**Task prompt:**
Print each entry again exactly as written, and keep the pictures out.

Data excerpts:
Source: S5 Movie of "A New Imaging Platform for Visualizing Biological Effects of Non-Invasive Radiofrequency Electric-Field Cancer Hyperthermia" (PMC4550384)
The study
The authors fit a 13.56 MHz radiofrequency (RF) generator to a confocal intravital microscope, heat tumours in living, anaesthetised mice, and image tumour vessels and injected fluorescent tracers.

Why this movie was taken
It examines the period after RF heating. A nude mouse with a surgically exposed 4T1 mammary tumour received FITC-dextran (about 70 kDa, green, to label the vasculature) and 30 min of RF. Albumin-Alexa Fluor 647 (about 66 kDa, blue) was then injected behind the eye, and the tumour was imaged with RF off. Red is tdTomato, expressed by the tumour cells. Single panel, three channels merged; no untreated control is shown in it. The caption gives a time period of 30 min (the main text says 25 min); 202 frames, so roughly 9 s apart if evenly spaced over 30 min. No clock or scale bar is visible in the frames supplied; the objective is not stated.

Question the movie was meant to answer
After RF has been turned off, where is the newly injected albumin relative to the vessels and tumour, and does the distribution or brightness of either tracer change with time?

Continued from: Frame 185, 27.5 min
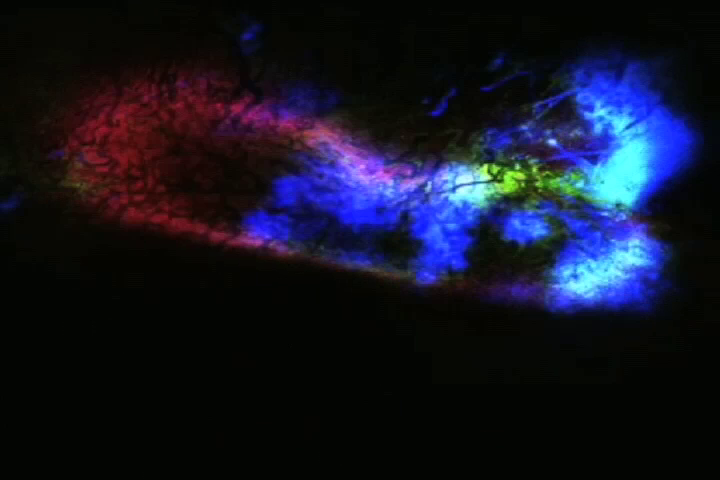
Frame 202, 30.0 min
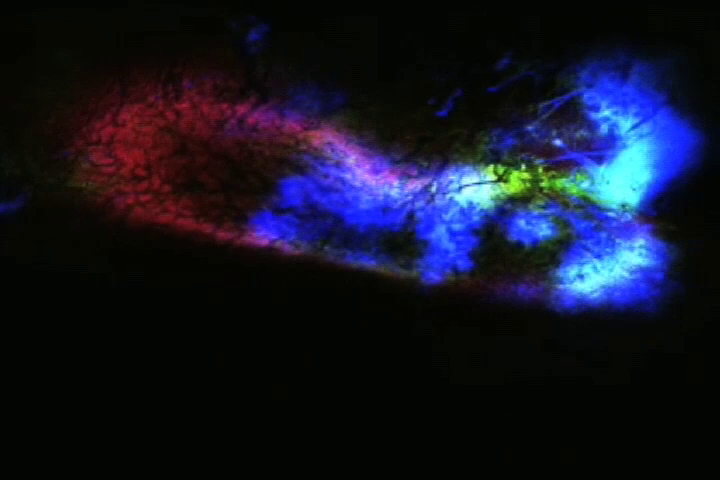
The tumour is holding both tracers broadly where they already lie, with no clear washout over about 2.5 min. The plane probably creeps slowly toward the tumour's top again: the tdTomato outline draws in, dextran fades by about 15% in the body of the curved outer patch and brightens by a similar amount in the neighbouring wedge, and the albumin foci in the tdTomato-rich tissue widen by about 13%. Slow albumin entry could contribute to that last change, but it cannot be separated from depth here. Brief tissue motion near 27.9 and 29.6 min leaves the overlap at the patch base almost unchanged, which fits large tracers trapped in poorly drained interstitium or nearly stagnant vessels, although saturation could hide slow gain.

The tdTomato mesh now closely matches that at about 9 to 10 min, allowing a fairer comparison. At this similar plane, albumin has since filled the late focus and strengthened the lower-margin and border foci, while the far interior has gained none. Delivery to the tumour margin was therefore real, and the interior stayed poorly supplied for some 20 min.

The fine dark branches across the dextran-rich tissue and outer patch still have not filled with albumin. Closed vessels or fibres look more likely, though blood absorbing light above the plane remains possible. Without a control, none of this can be credited to RF.

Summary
Blood delivers large tracers to this 4T1 tumour unevenly, and tissue beyond leaky vessels probably traps them. At 0.0 min, dextran already filled diffuse patches beside the tdTomato-rich mass, while newly injected albumin marked thin tracks and patches at the opposite end. Over the first 15 min, albumin built up in these patches and at separate foci: by the border from about 1.2 min, closer to the tumour mass from about 3.5 min, and within its margin from about 7.5 and 11.6 min. Separate, staggered foci suggest local leakage or slow vessel filling more than one diffusion front. The foci went on gaining albumin more slowly until about 25 min. Throughout, the tissue slid sideways and the plane probably crept toward the tumour's top, with steps in depth or tilt near 16.4, 26.0 and 27.3 min; the last two probably include refocusing. At 30.0 min albumin occupied broad deposits, neither tracer showed clear washout, and most of the tdTomato-rich interior remained albumin-poor.

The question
Partly answered. Albumin lies in a few thin tracks, but mostly in broad deposits at the perfused end and bordering the tdTomato-rich mass, overlapping dextran only in places (0.0, 18.8, 30.0 min). Its distribution and brightness clearly increase. The best evidence compares similar planes of the tumour mass: 2.4 to 3.3 with 26.3 min, and 9 to 10 with 30.0 min. The marginal foci fill, while the far interior gains nothing visible. Dextran stays roughly in place until about 16 min; its abrupt losses and returns (16.4, 26.0 to 27.5 min) follow depth, so clearance cannot be measured. Its signal in the curved outer patch is about twice as strong at 27.5 as at 2.4 to 3.3 min, which may be further leakage or a tilted plane. Diffuse deposits suggest leakage, but without a vessel-wall marker, pooled plasma remains possible. Without an untreated control or pre-RF albumin images, no effect can be assigned to RF.

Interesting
Albumin foci appear one after another at separate sites. This could mean that individual vessels open or leak at different times. Creeping depth blurs the exact onsets, but the foci also stand out when a similar earlier plane is regained (26.3, 27.5 min), so they did fill. Moderately sure of the staggered onset, less of the cause; track labelled red cells and a vessel-wall marker in repeated z-stacks.

Fine dark branches crossing tracer-rich tissue never visibly fill with albumin (3.4, 30.0 min). They could be vessels closed to plasma, fibres, or vessels whose blood absorbs light. Fairly sure they are fixed structures, unsure which; combine endothelial labelling, collagen second-harmonic imaging and red-cell tracking.

The richest tracer deposits lie where tdTomato is weak, already visible with dextran at 0.0 min. This could mean that tracers collect in host stroma or dying tumour tissue, while dense tumour cells leave them little space. Moderately sure of the pattern at these planes, though depth and unequal light penetration contribute; section the imaged tumour and stain for tdTomato, CD31, collagen and cell death, with sham-heated controls.

**Expected output:**
Source: S5 Movie of "A New Imaging Platform for Visualizing Biological Effects of Non-Invasive Radiofrequency Electric-Field Cancer Hyperthermia" (PMC4550384)
The study
The authors fit a 13.56 MHz radiofrequency (RF) generator to a confocal intravital microscope, heat tumours in living, anaesthetised mice, and image tumour vessels and injected fluorescent tracers.

Why this movie was taken
It examines the period after RF heating. A nude mouse with a surgically exposed 4T1 mammary tumour received FITC-dextran (about 70 kDa, green, to label the vasculature) and 30 min of RF. Albumin-Alexa Fluor 647 (about 66 kDa, blue) was then injected behind the eye, and the tumour was imaged with RF off. Red is tdTomato, expressed by the tumour cells. Single panel, three channels merged; no untreated control is shown in it. The caption gives a time period of 30 min (the main text says 25 min); 202 frames, so roughly 9 s apart if evenly spaced over 30 min. No clock or scale bar is visible in the frames supplied; the objective is not stated.

Question the movie was meant to answer
After RF has been turned off, where is the newly injected albumin relative to the vessels and tumour, and does the distribution or brightness of either tracer change with time?

Continued from: Frame 185, 27.5 min
Frame 202, 30.0 min
The tumour is holding both tracers broadly where they already lie, with no clear washout over about 2.5 min. The plane probably creeps slowly toward the tumour's top again: the tdTomato outline draws in, dextran fades by about 15% in the body of the curved outer patch and brightens by a similar amount in the neighbouring wedge, and the albumin foci in the tdTomato-rich tissue widen by about 13%. Slow albumin entry could contribute to that last change, but it cannot be separated from depth here. Brief tissue motion near 27.9 and 29.6 min leaves the overlap at the patch base almost unchanged, which fits large tracers trapped in poorly drained interstitium or nearly stagnant vessels, although saturation could hide slow gain.

The tdTomato mesh now closely matches that at about 9 to 10 min, allowing a fairer comparison. At this similar plane, albumin has since filled the late focus and strengthened the lower-margin and border foci, while the far interior has gained none. Delivery to the tumour margin was therefore real, and the interior stayed poorly supplied for some 20 min.

The fine dark branches across the dextran-rich tissue and outer patch still have not filled with albumin. Closed vessels or fibres look more likely, though blood absorbing light above the plane remains possible. Without a control, none of this can be credited to RF.

Summary
Blood delivers large tracers to this 4T1 tumour unevenly, and tissue beyond leaky vessels probably traps them. At 0.0 min, dextran already filled diffuse patches beside the tdTomato-rich mass, while newly injected albumin marked thin tracks and patches at the opposite end. Over the first 15 min, albumin built up in these patches and at separate foci: by the border from about 1.2 min, closer to the tumour mass from about 3.5 min, and within its margin from about 7.5 and 11.6 min. Separate, staggered foci suggest local leakage or slow vessel filling more than one diffusion front. The foci went on gaining albumin more slowly until about 25 min. Throughout, the tissue slid sideways and the plane probably crept toward the tumour's top, with steps in depth or tilt near 16.4, 26.0 and 27.3 min; the last two probably include refocusing. At 30.0 min albumin occupied broad deposits, neither tracer showed clear washout, and most of the tdTomato-rich interior remained albumin-poor.

The question
Partly answered. Albumin lies in a few thin tracks, but mostly in broad deposits at the perfused end and bordering the tdTomato-rich mass, overlapping dextran only in places (0.0, 18.8, 30.0 min). Its distribution and brightness clearly increase. The best evidence compares similar planes of the tumour mass: 2.4 to 3.3 with 26.3 min, and 9 to 10 with 30.0 min. The marginal foci fill, while the far interior gains nothing visible. Dextran stays roughly in place until about 16 min; its abrupt losses and returns (16.4, 26.0 to 27.5 min) follow depth, so clearance cannot be measured. Its signal in the curved outer patch is about twice as strong at 27.5 as at 2.4 to 3.3 min, which may be further leakage or a tilted plane. Diffuse deposits suggest leakage, but without a vessel-wall marker, pooled plasma remains possible. Without an untreated control or pre-RF albumin images, no effect can be assigned to RF.

Interesting
Albumin foci appear one after another at separate sites. This could mean that individual vessels open or leak at different times. Creeping depth blurs the exact onsets, but the foci also stand out when a similar earlier plane is regained (26.3, 27.5 min), so they did fill. Moderately sure of the staggered onset, less of the cause; track labelled red cells and a vessel-wall marker in repeated z-stacks.

Fine dark branches crossing tracer-rich tissue never visibly fill with albumin (3.4, 30.0 min). They could be vessels closed to plasma, fibres, or vessels whose blood absorbs light. Fairly sure they are fixed structures, unsure which; combine endothelial labelling, collagen second-harmonic imaging and red-cell tracking.

The richest tracer deposits lie where tdTomato is weak, already visible with dextran at 0.0 min. This could mean that tracers collect in host stroma or dying tumour tissue, while dense tumour cells leave them little space. Moderately sure of the pattern at these planes, though depth and unequal light penetration contribute; section the imaged tumour and stain for tdTomato, CD31, collagen and cell death, with sham-heated controls.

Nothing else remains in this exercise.